La Villa Valmont se distingue par bien des aspects. Sa ligne directrice s’axe sur l’émergence et la médiation. "Nous souhaitons montrer les coulisses de la création et des résidences, qui peuvent être assez méconnues et opaques pour le public", estime Mélanie Archambaud. Une mise en voix par les élèves du Cours Florent des textes de Patrick Erwin Michel, une rencontre avec la poétesse Nora Atalla à la bibliothèque de Lormont, toutes ces actions de médiation permettent "la circulation des idées". Elles constituent pour l’auteur déraciné une expérience in situ différente de l’isolement créatif qu’offrent habituellement les lieux de résidences. "Ces résidences internationales permettent aussi de mutualiser les moyens, précise l’hôtesse lormontaise. Cela coûte cher de faire venir des artistes outre-Atlantique, d’où l’importance d’organiser des rencontres dans des bibliothèques de quartier avec nos résidents internationaux." Entrelacer ainsi les talents au-delà des continents profite à tout un écosystème. Mais la Villa Valmont n’héberge pas que les résidences accompagnées par ALCA. Elle affiche, en cette année inaugurale, pas moins de trente résidences à son programme, toutes dédiées aux écritures contemporaines et placées sous les signes de l’émergence, de la représentativité et du féminisme.

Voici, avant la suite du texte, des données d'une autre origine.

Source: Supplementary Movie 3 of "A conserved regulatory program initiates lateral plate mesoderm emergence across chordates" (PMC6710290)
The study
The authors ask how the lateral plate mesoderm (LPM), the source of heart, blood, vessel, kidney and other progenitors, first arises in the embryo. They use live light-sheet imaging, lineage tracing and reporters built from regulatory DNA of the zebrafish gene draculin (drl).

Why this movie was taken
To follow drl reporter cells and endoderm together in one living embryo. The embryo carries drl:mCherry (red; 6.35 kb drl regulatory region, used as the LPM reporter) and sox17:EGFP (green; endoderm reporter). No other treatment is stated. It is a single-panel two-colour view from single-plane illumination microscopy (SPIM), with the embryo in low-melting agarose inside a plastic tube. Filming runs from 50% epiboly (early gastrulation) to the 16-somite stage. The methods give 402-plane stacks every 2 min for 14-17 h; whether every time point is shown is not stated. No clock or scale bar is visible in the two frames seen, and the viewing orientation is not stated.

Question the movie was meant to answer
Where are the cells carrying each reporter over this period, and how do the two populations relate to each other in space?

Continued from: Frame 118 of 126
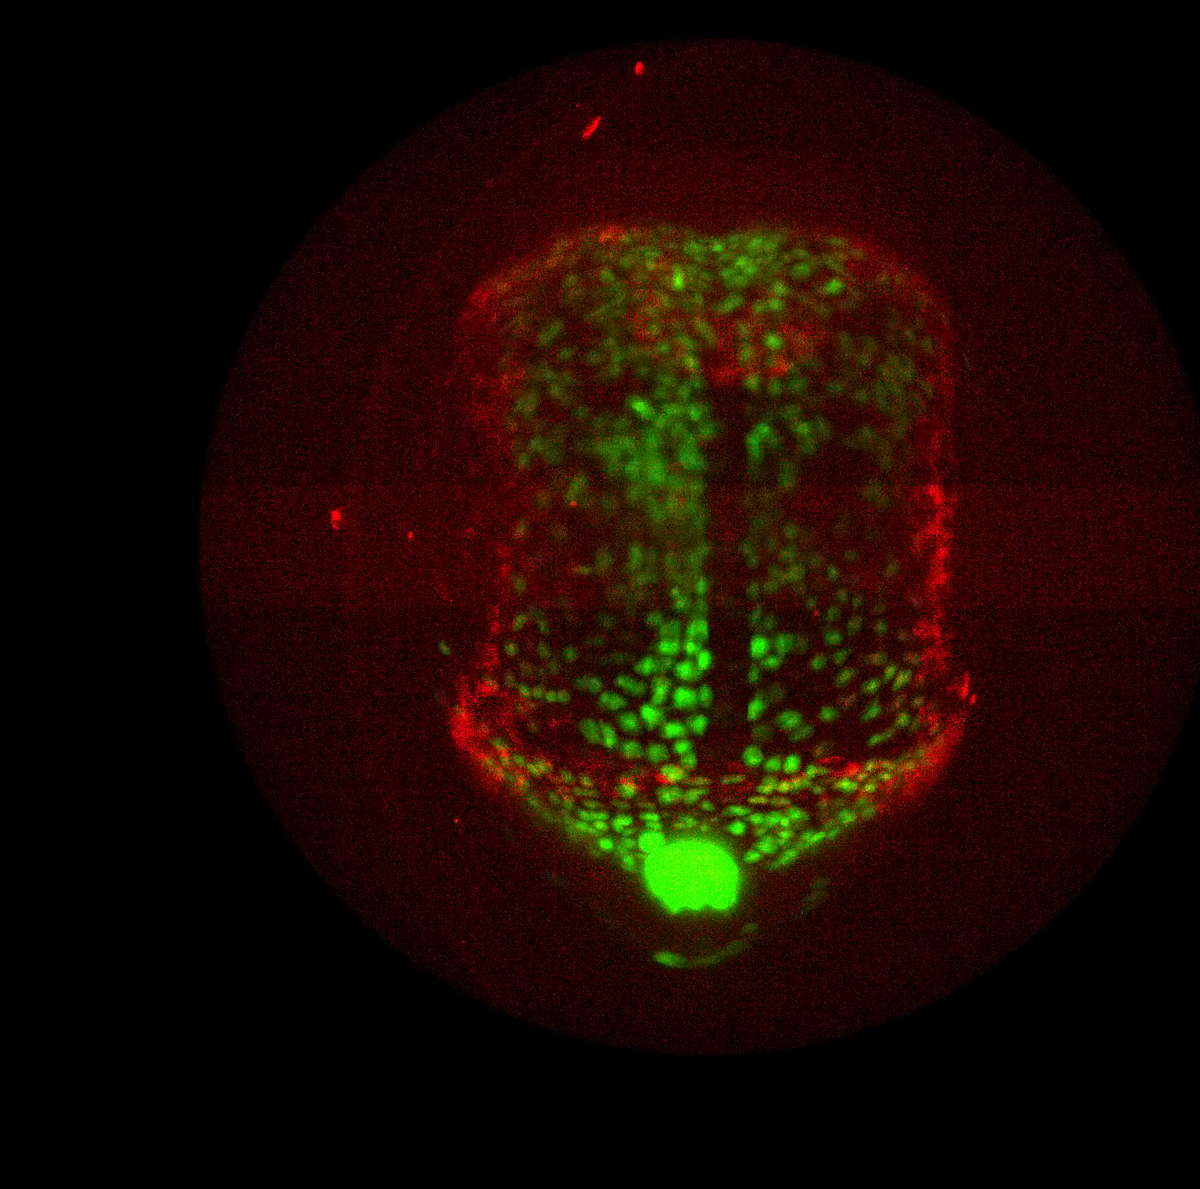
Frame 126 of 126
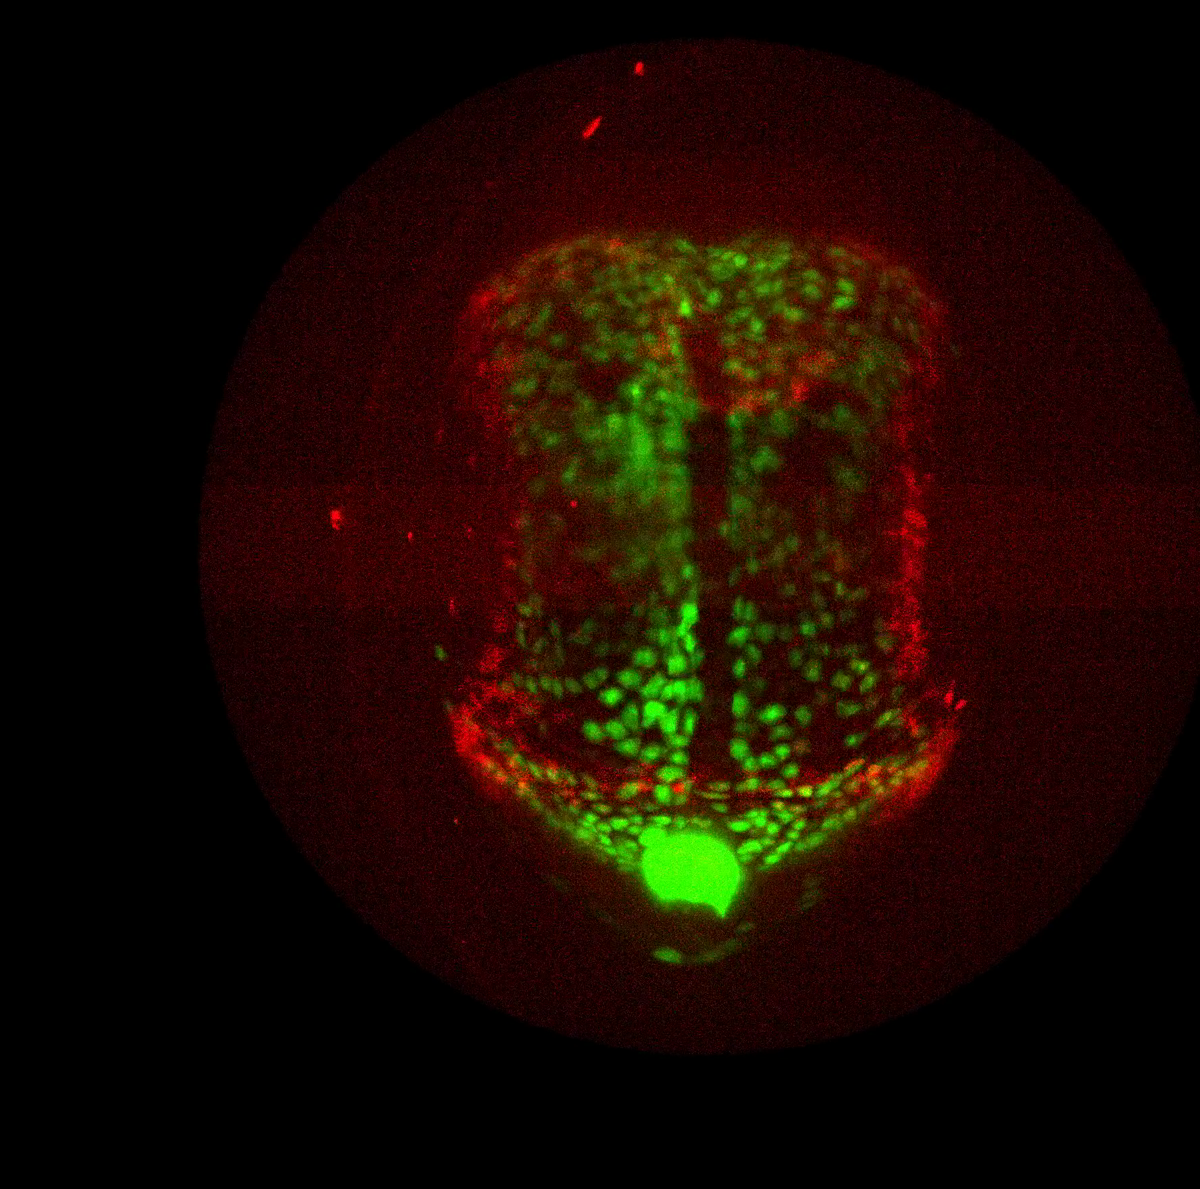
Endoderm and presumptive LPM keep converging. The sox17-poor lane narrows by roughly a sixth along the trunk, as the endoderm row beside the bright drl band shifts farther than the opposite row and the band again moves in farthest. The opposite drl edge creeps inward against the shared drift, so the midline-to-edge distance still shrinks on both sides. Tailward, the row nearer the band becomes closer to single file and some cells bordering the lane look elongated along the axis, as expected beside a narrowing notochord. The anterior drl patch moves tailward over the lane while nearby sox17 cells do not, again favouring far-side projection.

The forerunner knob sinks a little further against the mass but remains a distinct rounded bump, so incorporation is not shown; growing saturated glare may account for part of this. The mass develops a tailward point. With no lumen resolved and drl edges still far apart, this last frame looks earlier than 16 somites.

Overall, drl-rich cells lie mainly lateral to midline-flanking endoderm. Double-signal cells seen dividing in gastrulation show that some cells carry both reporters, but not what they become, and later overlap in projection adds little.

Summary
In this gastrulating zebrafish embryo, endoderm (sox17) and drl-active cells spread over the yolk, then converge into a bilateral body plan. No clock is visible. If every 2-min time point is shown, 126 frames span only about 4 h. The companion panoramic movie of these reporters looks similar from about 7 to 11 hours post fertilisation, so this file appears to end well before 16 somites.

In frames 1-49, sox17 cells go from a sparse arc to a scattered sheet, and the axis extends: a drl-rich tip, probably prechordal mesendoderm, moves from roughly 100° to 170° away from the nearly fixed presumed dorsal forerunner cells. Drl cells also appear around the opposite margin and stream dorsally with endoderm; some double-signal cells divide. In frames 63-77, the embryo turns, extension slows and both populations gather dorsally. In frames 77-94, the embryo also rolls, so near and far faces seem to slide through each other. From frame 94, endoderm borders a sox17-poor lane, probably the notochord region, with drl-rich presumptive LPM along both outer edges. By frame 126 the lane is at least a third narrower and the distance between drl edges has shrunk by about a fifth. The forerunner cells compact, and a stray clump apparently joins them.

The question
The movie answers this partly. Early, the populations overlap. The drl band in frames 1-33 is probably axial rather than LPM, but LPM candidates are then scattered among endoderm. From frame 41 to 77, about two in five sox17 cells carry drl signal, against roughly one in ten spots or fewer beside them. Dividing cells that keep both signals (frames 33-49 and 80-83) show that at least some are truly double-positive; the companion movie also marks such cells.

By frames 94-126, the late arrangement is clear: endoderm flanks the midline and fills the sheets beside it, while drl-rich cells form the outer edges and extend around the tail end. The two domains are neighbours, with mixed signals where they meet. Projection and lasting mCherry prevent this movie from establishing a shared LPM-endoderm origin or the fate of double-positive cells, and turning and rolling obscure the transition in frames 63-94.

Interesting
First, double-signal cells divide into pairs carrying both reporters (two in frames 33-49, another in frames 80-83). Some mesendoderm may activate both programmes before its fate is settled, or retain old mCherry. I am fairly sure the signals share cells, not of their fate. Photoconverting single cells, tracking them in unprojected stacks and probing nascent drl transcripts would test this.

Second, a stray sox17 clump travels along the margin to the presumed forerunner mass, looks joined by frame 94 and is still a distinct knob at frame 126. Adhesion may recover separated cells for Kupffer's vesicle. Contact is likely, but glare could hide a gap and incorporation is not shown. Unsaturated imaging with a membrane marker, then ablating the clump and measuring vesicle size, would test it.

Third, thin, curved sox17 cells or processes lie beyond the forerunner mass from the first frame onward. They could be yolk syncytial layer, which also expresses sox17 (PMC13344959), stretched margin cells or forerunner extensions; I am unsure which. Membrane labelling with enveloping-layer and yolk syncytial markers would identify them.

"Nous ne nous limitons pas au binôme littérature/cinéma, souligne Mélanie Archambaud. Nous portons une attention particulière aux femmes, aux personnes racisées, issues des minorités ou invisibilisées en général. On ne se cloisonne pas à des genres spécifiques, cela peut aller de l’écriture dramatique à l’écriture musicale, de l'essai au documentaire, de la série au roman ou encore à la poésie… Les formes hybrides sont les bienvenues. Nous avons aussi à cœur d’accueillir des artistes qui n’ont pas encore été publiés et qui sortent de leurs études. On mélange les artistes confirmés avec les émergents, et certains des projets qui se retrouvent à la Villa évoquent d’une manière ou d’une autre la thématique du paysage, de la nature et du vivant. Nous sommes une Maison des écritures et des paysages, donc ce thème infuse notre programmation de résidences et d’événements", précise-t-elle.
Le mentorat est un autre choix qui singularise la Villa : l’autrice Chloé Delaume a sélectionné quelques jeunes pousses pour les embarquer dans cette résidence où l’on apprend aussi à écrire, pour devenir peut-être un
jour un des auteurs lauréats qui décrochent ces semaines hors du temps, consacrées à la création.